Он любил женщин и боялся их. В своем застенчивом одиночестве он жил мечтами о них, рисовал себе свою будущую жизнь сладостными чертами счастливого семьянина. Но эти мечты были, казалось ему, бесконечно далеки от осуществления. Недоступные, невозможные мечты... Он чувствовал себя еще робким мальчиком. И ему казалось, что все обычное для других, -- любимая женщина, семья, дети, -- все это еще не для него, что пройдут еще чреды времен, жизнь обернется новой стороной, заблещут какие-то новые огни, явятся новые люди, и весь он преобразится, сделается новым, другим, и только тогда возможно будет для него счастье женской ласки...
Он жил до сих пор точно в тумане. Жил день за днем, как поденщик жизни. Застенчивость и чистота сердца делали застенчивыми и чистыми его мысли. И женщина была в его душе нарядно-светлым образом, на который можно и нужно молиться. И когда он, в минуты бунта тела, падал, он казнил себя за измену той святой, которая жила в его душе.
Панна Жозефина приблизила его далекие мысли к земле.

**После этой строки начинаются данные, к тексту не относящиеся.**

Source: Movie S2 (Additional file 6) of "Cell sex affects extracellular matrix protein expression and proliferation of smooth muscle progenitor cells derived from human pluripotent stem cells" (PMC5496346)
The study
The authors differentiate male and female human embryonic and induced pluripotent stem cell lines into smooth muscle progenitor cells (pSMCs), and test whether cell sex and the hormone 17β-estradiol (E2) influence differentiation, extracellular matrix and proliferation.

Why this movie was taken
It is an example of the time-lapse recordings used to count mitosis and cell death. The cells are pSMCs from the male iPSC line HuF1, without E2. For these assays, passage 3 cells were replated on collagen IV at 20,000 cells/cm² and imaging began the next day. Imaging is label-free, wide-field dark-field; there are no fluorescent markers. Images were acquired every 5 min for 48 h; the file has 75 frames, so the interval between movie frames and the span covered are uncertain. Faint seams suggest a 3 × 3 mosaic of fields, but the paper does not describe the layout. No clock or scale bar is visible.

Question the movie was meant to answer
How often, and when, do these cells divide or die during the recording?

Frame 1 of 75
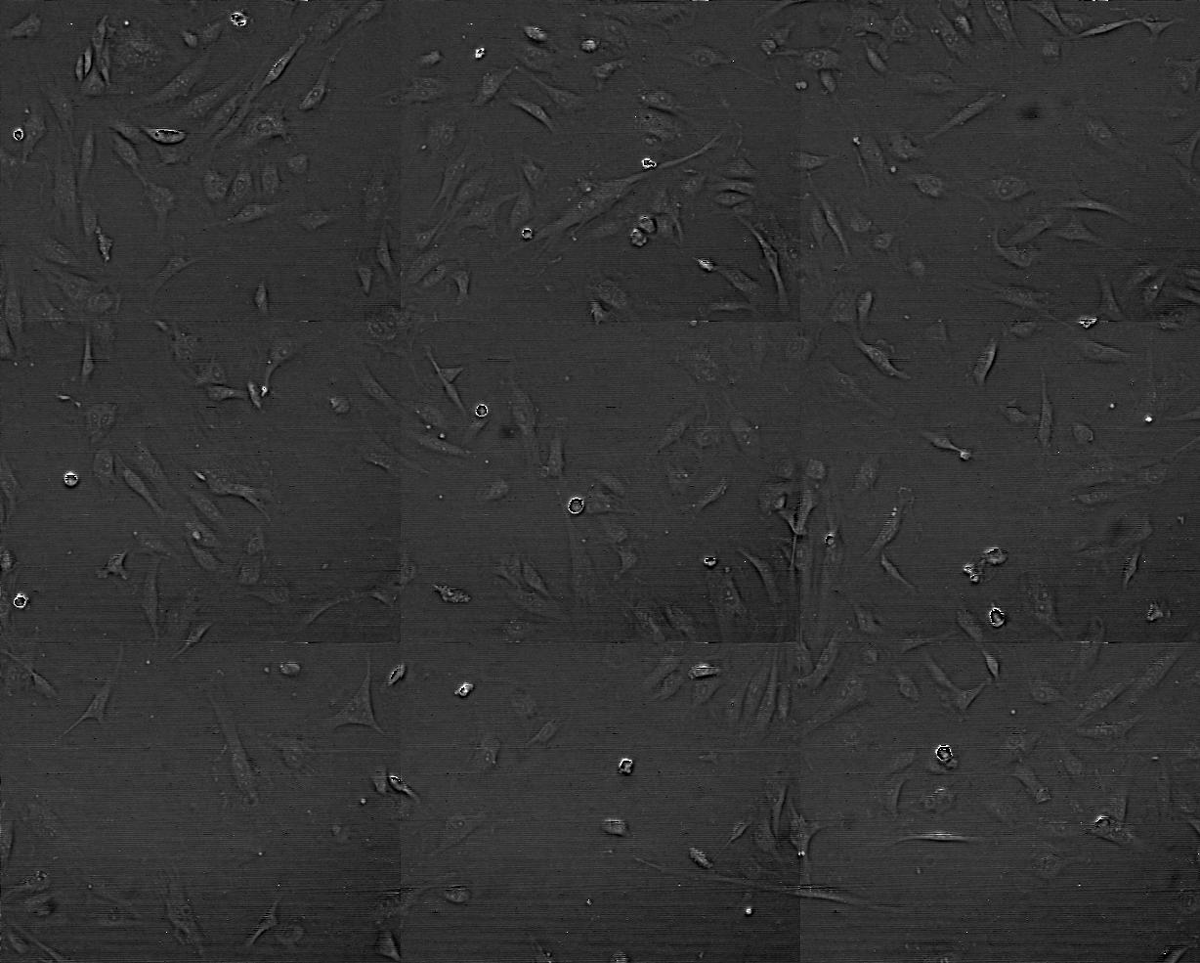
The smooth muscle progenitors have attached to the collagen IV coat and spread as a sparse, subconfluent population, about a day after replating. Most are flat spindles or polygons, some with long processes and a visible nucleus, a shape that implies working adhesions to the matrix, most likely through collagen-binding integrins coupled to contractile actin. Small groups lie side by side, but wide bare areas remain, so crowding probably does not yet limit migration or division.

The experiment follows whether each cell divides, dies or persists; these male HuF1 cells without E2 give a hormone-free reference. Without labels, cell height and shape must report fate. Animal cells entering mitosis usually dismantle most of their adhesions and stiffen their cortex into a sphere, then split and respread as two daughters. Dying cells also retract and round, but typically bleb, fragment and do not respread.

A few dozen cells at most are compact and strongly refractile against the faint, flat majority. In the close-up, two are smooth, bright-rimmed spheres, compatible with mitosis, while others are irregular and granular, more suggestive of dying cells or debris. Poorly attached cells left from replating could look similar, so one frame cannot assign either fate; no division or death has yet been seen.

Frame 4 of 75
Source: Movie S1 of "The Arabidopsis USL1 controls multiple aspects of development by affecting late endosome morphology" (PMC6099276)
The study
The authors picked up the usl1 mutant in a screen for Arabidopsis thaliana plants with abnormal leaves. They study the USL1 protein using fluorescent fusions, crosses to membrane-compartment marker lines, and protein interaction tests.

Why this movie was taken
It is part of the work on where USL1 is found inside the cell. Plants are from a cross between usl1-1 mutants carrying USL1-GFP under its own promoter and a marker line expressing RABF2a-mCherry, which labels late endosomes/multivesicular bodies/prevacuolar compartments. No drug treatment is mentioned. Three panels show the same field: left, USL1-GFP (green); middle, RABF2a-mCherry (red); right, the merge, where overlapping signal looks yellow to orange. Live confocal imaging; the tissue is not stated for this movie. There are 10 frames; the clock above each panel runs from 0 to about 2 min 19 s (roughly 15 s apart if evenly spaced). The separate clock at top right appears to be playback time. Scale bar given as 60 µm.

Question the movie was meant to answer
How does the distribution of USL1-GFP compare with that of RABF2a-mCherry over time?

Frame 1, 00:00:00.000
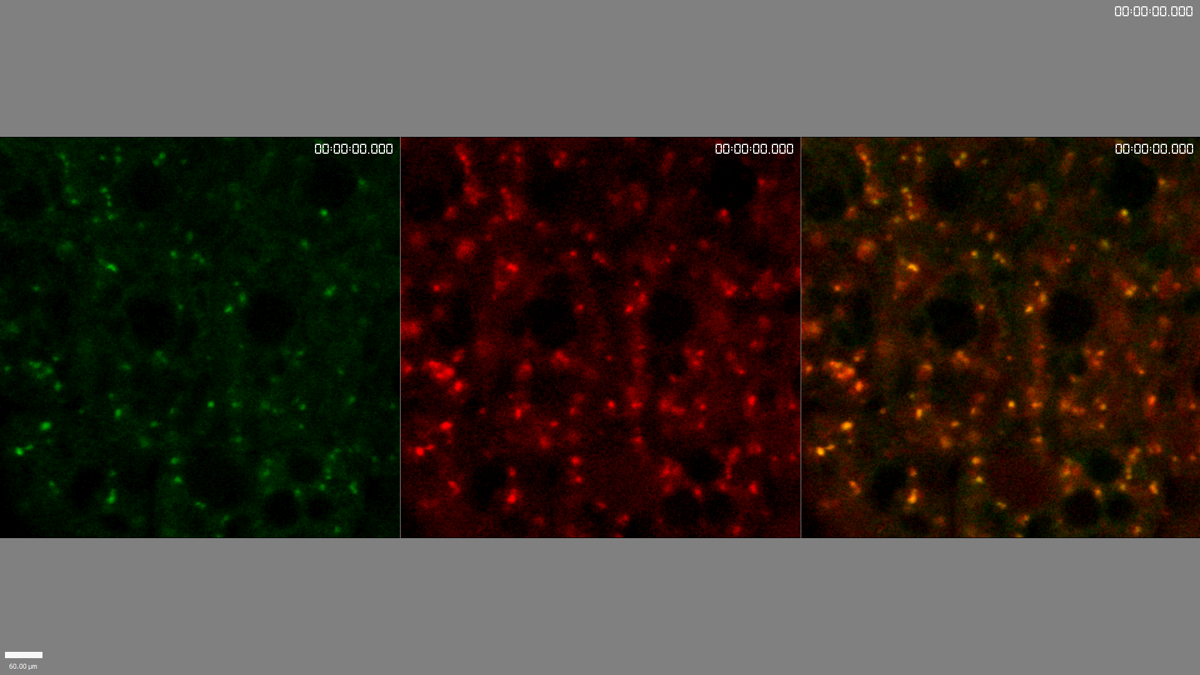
These plant cells sort membrane traffic bound for the vacuole through multivesicular late endosomes, the compartments marked here by RABF2a-mCherry. RABF2a is a Rab5-type GTPase. From other work, endocytosed proteins and newly made vacuolar cargo converge on these bodies, which mature through a Rab5-to-Rab7 exchange and fuse with the vacuole (PMC7203423). The movie asks whether USL1, expressed from its own promoter in the usl1-1 mutant, occupies the same compartments and stays with them as they move.

At the start, USL1-GFP is concentrated on small, discrete bodies above a faint cytoplasmic haze, which suggests a membrane-associated pool alongside a dispersed one. Nearly every distinct USL1 body lies on a RABF2a body, against about 15% when one pattern is displaced sideways, so crowding alone cannot explain the overlap. RABF2a also marks larger, blurred patches with little USL1; these may be endosome groups with less USL1 or another labelled membrane. Several rounded regions, probably vacuoles, exclude both proteins, but a large one near the lower centre excludes only USL1 and contains diffuse mCherry, so it could be a nucleus or a vacuole holding released mCherry. The printed scale would make the bodies more than 10 µm wide, against about 0.34 µm for such endosomes in root hairs (PMC4731515), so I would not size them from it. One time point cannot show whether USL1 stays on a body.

Сразу отравила его сердце возможностями счастья, -- сейчас, теперь, немедленно. Приближались мгновенья решительные. Приближался страшный, ответственный на всю жизнь день, когда он бросит свой жребий, сам, собственноручно, и пойдет вперед со своим избранным счастьем.
Весь во власти разбуженных желаний, вырванных на свободу словами панны Жозефины, он весь день безотчетно жаждал любви. И эта жажда была чистой и застенчивой, как и он сам.
И, когда рядом, здесь, около своих невинных мечтаний, он видел нарумяненное лицо, вожделеющее продать себя, тело и вздрагивающие плечи, профессионально имитировавшие страсть, он чувствовал, что его тянет куда-то в бездну, где холодно и скользко, где ползают гады и где умирают души.
Соседка придвинулась ближе, коснулась плечом, ожгла глазами, уже мутневшими от алкоголя, потрепала его рукой, затянутой в лайковую перчатку.
Боренька вздрогнул, ему ярко представилось, что там, под лайкой -- холодная влажная кожа, изгаженная поцелуями, купленными, быть может, в рассрочку.
И он отодвинулся, и стал жадно прислушиваться к анекдоту, который рассказывал Хмельницкий.
Все были пьяны. Холин дурачился, острил и изображал на своем подвижном лице мимикой то, что рассказывал Хмельницкий. И было столько наглого цинизма на этом розово-юном лице, что Боренька отвернулся и старался глядеть на Трофимыча.
Соседка опять потянулась к нему, но Боренька встал и подошел к буфету.